The recent Iranian hijacking of a cargo ship under “U.S. protection” may well have been an Iranian warning to Saudi Arabia, an American ally and leading opponent of the Iranian proxy war by Houthi in Yemen, that it can and might close the Strait of Hormuz to Saudi oil exports.

Strait-of-Hormuz

Although obligated under treaty to come to the defense of the Marshall Islands-registered cargo ship, the Obama Nation did not. Instead, it simply watched as the Iranian Navy fired shots across her bow and took her to an Iranian port to the North at Bandar Abbas. The ship and her crew remain there. Caroline Glick, in an article titled The Marshall Islands’ cautionary tale pointed out that

The Maersk Tigris is flagged to the Marshall Islands. The South Pacific archipelago gained its independence from the US in 1986 after signing a treaty conceding its right to self-defense in exchange for US protection. According to the treaty, the US has “full authority and responsibility for security and defense of the Marshall Islands.” [Emphasis added.]

Given the US’s formal, binding obligation to the Marshall Islands, the Iranian seizure of the ship was in effect an act of war against America.

. . . .

If the US allows Iran to get away with unlawfully seizing a Marshall Islands flagged ship it is treaty bound to protect, it will reinforce the growing assessment of its Middle Eastern allies that its security guarantees are worthless.

As the Israel Project’s Omri Ceren put it in an email briefing to journalists, “the US would be using security assurances not to shield allies from Iran but to shield Iran from allies.” [Emphasis added.]

What can other nations, with which America has treaties calling upon us to come to their defense, expect from the Obama administration if attacked by Iran? Precious little.

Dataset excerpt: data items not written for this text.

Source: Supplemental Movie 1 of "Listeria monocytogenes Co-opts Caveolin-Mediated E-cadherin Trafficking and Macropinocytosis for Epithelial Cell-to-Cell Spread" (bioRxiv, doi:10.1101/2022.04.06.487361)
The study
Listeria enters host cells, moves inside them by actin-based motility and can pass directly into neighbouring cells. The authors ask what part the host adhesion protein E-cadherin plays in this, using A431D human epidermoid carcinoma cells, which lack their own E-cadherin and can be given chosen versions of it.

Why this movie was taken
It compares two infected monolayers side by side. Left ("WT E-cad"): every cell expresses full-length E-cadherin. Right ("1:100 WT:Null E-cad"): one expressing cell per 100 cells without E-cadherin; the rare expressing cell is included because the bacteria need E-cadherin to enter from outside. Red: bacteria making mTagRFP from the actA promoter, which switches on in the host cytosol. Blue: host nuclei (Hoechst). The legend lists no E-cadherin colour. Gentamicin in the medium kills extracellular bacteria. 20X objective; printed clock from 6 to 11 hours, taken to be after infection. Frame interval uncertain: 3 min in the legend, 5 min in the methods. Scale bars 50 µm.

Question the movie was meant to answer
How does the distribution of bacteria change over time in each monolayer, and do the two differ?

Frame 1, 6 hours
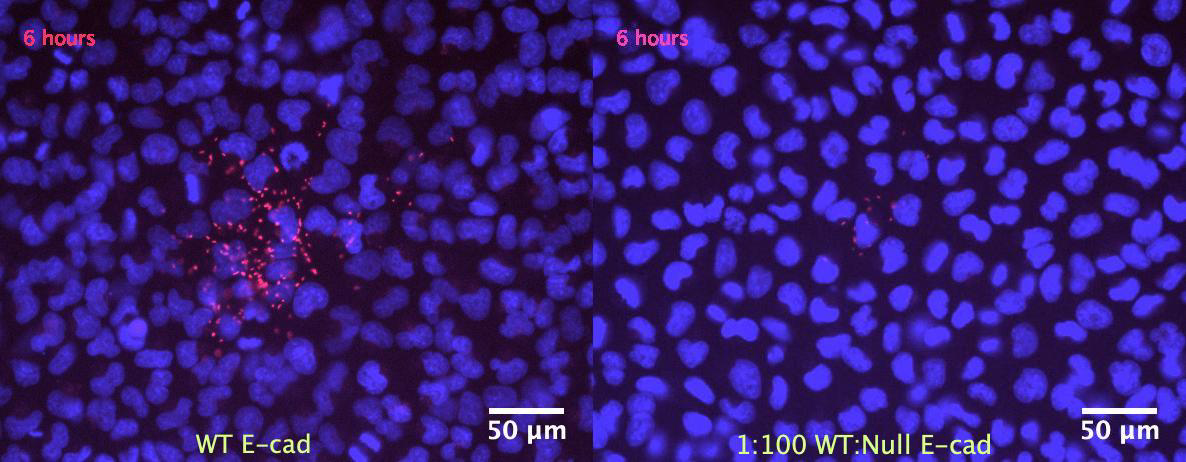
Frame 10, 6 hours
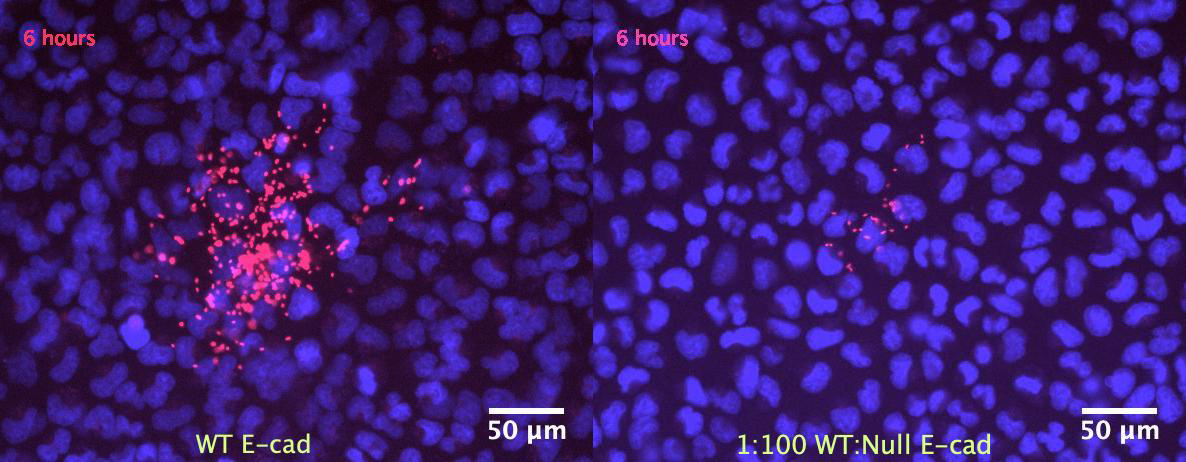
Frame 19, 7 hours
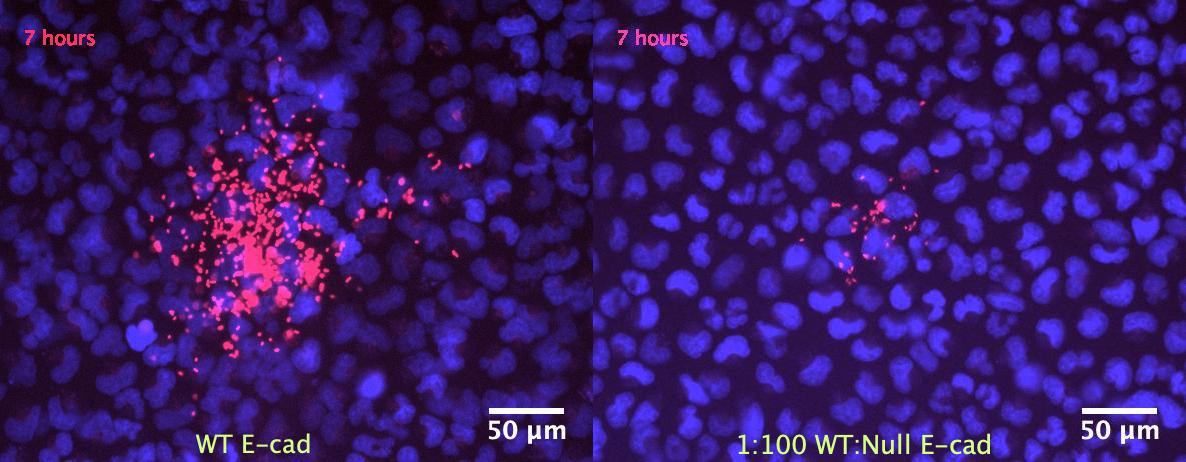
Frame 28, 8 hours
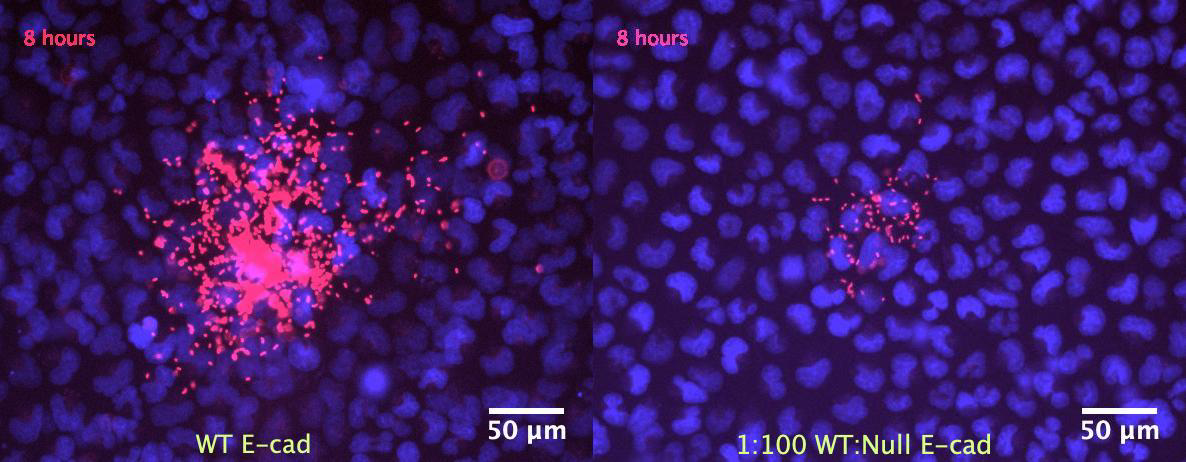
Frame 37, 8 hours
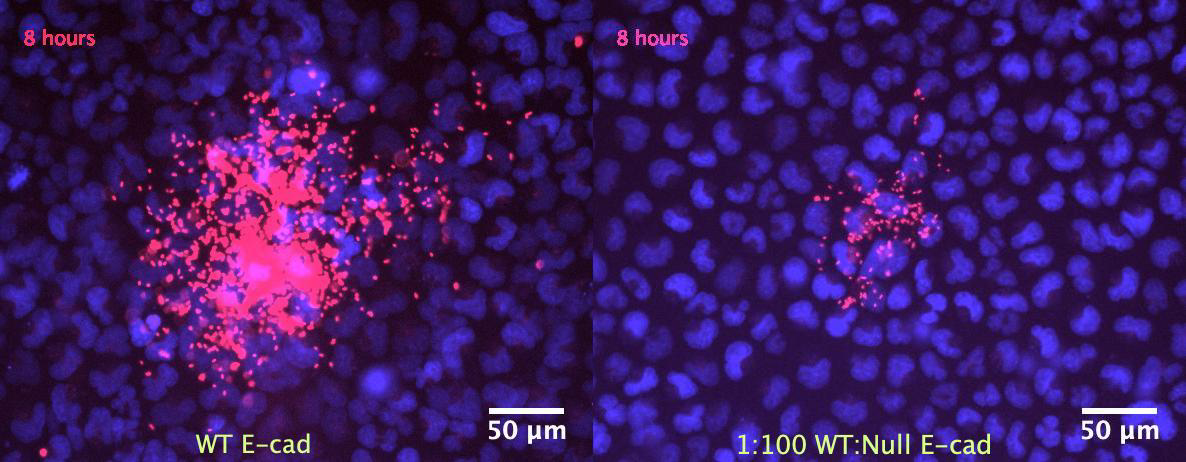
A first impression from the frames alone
Field-wide conversion of host nuclei from oval to notched or kidney-shaped within the first hour, then a plateau. Seen: at frame 1 most mixed-monolayer nuclei are smooth ovals. By about frames 8-14 many carry a deep single notch, and the notched state then persists. The change is not graded with distance from the small focus, so direct infection of each cell is unlikely. Individual bacteria also brighten during the first few frames, so both changes may follow transfer to the microscope. Known: a single notch can reflect perinuclear actin, centrosome position or altered nuclear tension. Inference: candidates are a shared mechanical or thermal response, Hoechst or light stress, a response of E-cadherin-null cells with weak junctions, or a secreted bacterial or host signal. Fading Hoechst and a focal-plane change could exaggerate the notches.

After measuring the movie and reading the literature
Some host nuclei gradually dent during live imaging
Over the first two to three hours of filming, a minority of human cell nuclei in two infected cell sheets, some far from any visible bacteria, became less smoothly oval and sometimes notched; the cause is untested, but the dyeing, washing and lighting schedule is a likelier explanation than the infection.

The cause of this nuclear change is untested here: there is no uninfected field, no undyed field and nothing filmed before the first frame. What can be checked is whether nuclei change shape, and a minority do.

In the mixed monolayer I followed 81 of 163 nuclei without a break for 100 minutes. Thirty-one became clearly less convex and two more so; deep notches rose from 4 to 13 nuclei. More than 115 µm from the bacteria, 18 of 47 became less convex and two more so, but deep notches rose only from 4 to 6, so a gain of deep notches far away is not established in these tracks. Counting all outlined nuclei, the deeply notched share rises from about 5% to 14% at one hour, 24% at two and 32% at four, with a plateau in convexity after two to three hours. Some notches were present from the start. 'Field-wide conversion within the first hour' is therefore too strong.

The obvious artefacts reduce the effect without removing it. Many early nuclei are saturated, yet imposing equal saturation leaves most of the rise, and unsaturated nuclei show it too. Edges in the mixed field soften over time, and a nucleus's change in sharpness does not predict its change in shape. Notches share no direction. A focal shift exposing dimples cannot be excluded without z-stacks.

Lack of E-cadherin is not required: in the all-expressing field 18 of 38 tracked nuclei became less convex and four more so. That evidence is weaker, because most crowded nuclei could not be tracked and there is a borderline link with sharpening. Early change does not depend on distance from the bacteria, although few near nuclei were tracked; the later excess near the focus may be bacterial signal in the blue channel.

My preferred inference is a response to preparation: Hoechst, three washes, return to serum and imaging every five minutes. A fixed 1:100 monolayer at 12 hours shows mostly smooth nuclei, as does the supplementary fixed image, but both were judged by eye. Light and dye cannot be separated from serum, washing or temperature, and ordinary monolayer rearrangement or a secreted signal remain possible.

The paper's passages and main figures do not mention nuclear shape. The nearest paper I opened describes dynamic nuclear wrinkles in epithelial cells; another covers Hoechst and light toxicity. I found no report of this exact case, but its value is mainly a caution to include undyed and uninfected controls.

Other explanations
1. Ordinary rearrangement of a confluent monolayer with time (about 18%). For: nuclei move and notching continues past 1 h. Against: smooth nuclei in the 12 h fixed 1:100 image, by eye. Not testable without pre-filming frames.
2. Display or optical effect, including a z-shift exposing dimples on one nuclear face (about 12%). For: strong saturation at frame 1; saturation matching and blur shrink the effect (31% to 28%, with blur 17%, at frame 51); WT nuclei sharpened with a borderline correlation. Against: softening edges and no correlation in the mixed field, unsaturated subset, random directions, green-channel repeat.
3. Secreted bacterial or host signal (about 8%). For: no uninfected field; a well-mixed signal would show no gradient. Against: no early dependence on distance, although few near nuclei were tracked.
4. Response specific to E-cadherin-null cells (about 2%). Against: same direction in 18 of 38 tracked WT nuclei.
5. Direct infection of each cell (<1%): changed nuclei lie far from visible bacteria.

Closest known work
Nearest opened: PMC13650492 (passages read), nuclear wrinkles in epithelial cells. Same: envelope indentation following cell geometry, dynamic in live imaging, without infection; induced by actin disruption or acute rounding, not by microtubule inhibition. Different: fine inward folds in MCF10A and RPE1. Left as new: only that a minority of A431D nuclei lose convexity over 2-3 h in a dyed, infected live culture.
PMC11468280 (passages read): Hoechst live imaging; 57 nM reduces proliferation and light can be phototoxic. Same: dye and time-lapse. Different: proliferation and signalling, not notching.
PMC5962532 (abstract only): SiR-Hoechst causes DNA-damage responses and G2 arrest; different dye.
PMC516025 (abstract only): cytoskeletal effects on lobulation in HL-60 cells; different cell type.
PMC8019731 (abstract only): H. pylori drives microtubule- and dynein-dependent neutrophil nuclear segmentation; phagocytes, not epithelium.
The Listeria and bystander search gave no match.

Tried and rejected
- Saturation as full cause: rejected by clip matching, heavy clipping of every frame and an unsaturated subset, though it shrinks the effect.
- Sharpening focus as cause: rejected for the mixed field; not cleanly rejected for WT (rho -0.28, p = 0.08).
- Threshold choice: decline present at 0.4, 0.5 and 0.65 of peak.
- Shared optical direction: none.
- Early distance gradient: none, with few near nuclei; late near-focus excess set aside as probable bacterial bleed into blue.
- Notch versus motion: dropped, since shallow concavities show the same bias.
- WT population percentages: not relied on, because outlines merge crowded nuclei; tracks used instead.
- Track selection: half of mixed nuclei and four-fifths of WT nuclei were lost; kept and lost nuclei started alike (0.945 against 0.941; 0.927 against 0.920), but linking on stable area may lose the most deformed nuclei.
- Brightening bacteria in early frames: present in both fields; growth, reporter build-up and focus cannot be separated.

Under credible threat from nuclear attack by Iran and lacking actual (as distinguished from verbal) support from the Obama administration, Middle East Arab nations cannot be expected to resist very effectively, even as they seek to obtain their own nuclear arsenals.

Israel, the “Little Satan?” She would fight fiercely to the end, but might be overcome. Perhaps she will take the initiative and destroy Iran’s nuclear facilities before they become too extensive and better protected, perhaps by missiles provided by Russia. I suggested here that she can and should do so. Here is a link to a far more detailed analyses of what she can and should do, soon.

America, the “Great Satan,” is not immune to an Iranian nuclear attack. As I suggested here, a nuclear armed Iran could launch an EMP attack to drive the U.S. back to the stone age. Such an attack would increase Iran’s hegemonic potentials, and hence ambitions, by foreclosing the possibility of American help to nations with which we have protection treaties. However, even without an EMP attack, Obama would not provide much help. Therefore, I wonder whether — despite all of the continuing Iranian “death to America” bluster — Iran would be foolish enough to do it before Obama leaves office. He does His best to help Iran get nukes and pursue its hegemonic ambitions. Why try to kill a staunch friend like Obama’s America?

The Obama administration — and many voters — view global warming, climate change, climate disruption and whatever new phrases as may be developed as the most severe threat to humanity. An interesting article titled Progressives at the Poker Table compares “Progressive” attitudes toward “the threat of climate warming and that of a nuclear-armed Iran.” Predictably, the Obama Administration and most of the “legitimate news media” are far more concerned about the former than the latter, even though there is little if anything that we can do, even at great expense, about climate change (mostly natural in origin). If so disposed, there is quite a lot that we could do about the far greater, and in any event more immediate, threat from a nuclear Iran. Perhaps it’s simply easier to stage pious shows about costly but ineffective ways to “save the Earth” than to make useful efforts to save humanity from Islamic ravages.

Church of climatology

Conclusions

Andrew Klavan ridicules Obama’s P5+1 “deal” here:

The Congress probably won’t do anything to stop it, so Iran will very likely have nukes and the missiles with which to deliver them soon — if it does not already have them.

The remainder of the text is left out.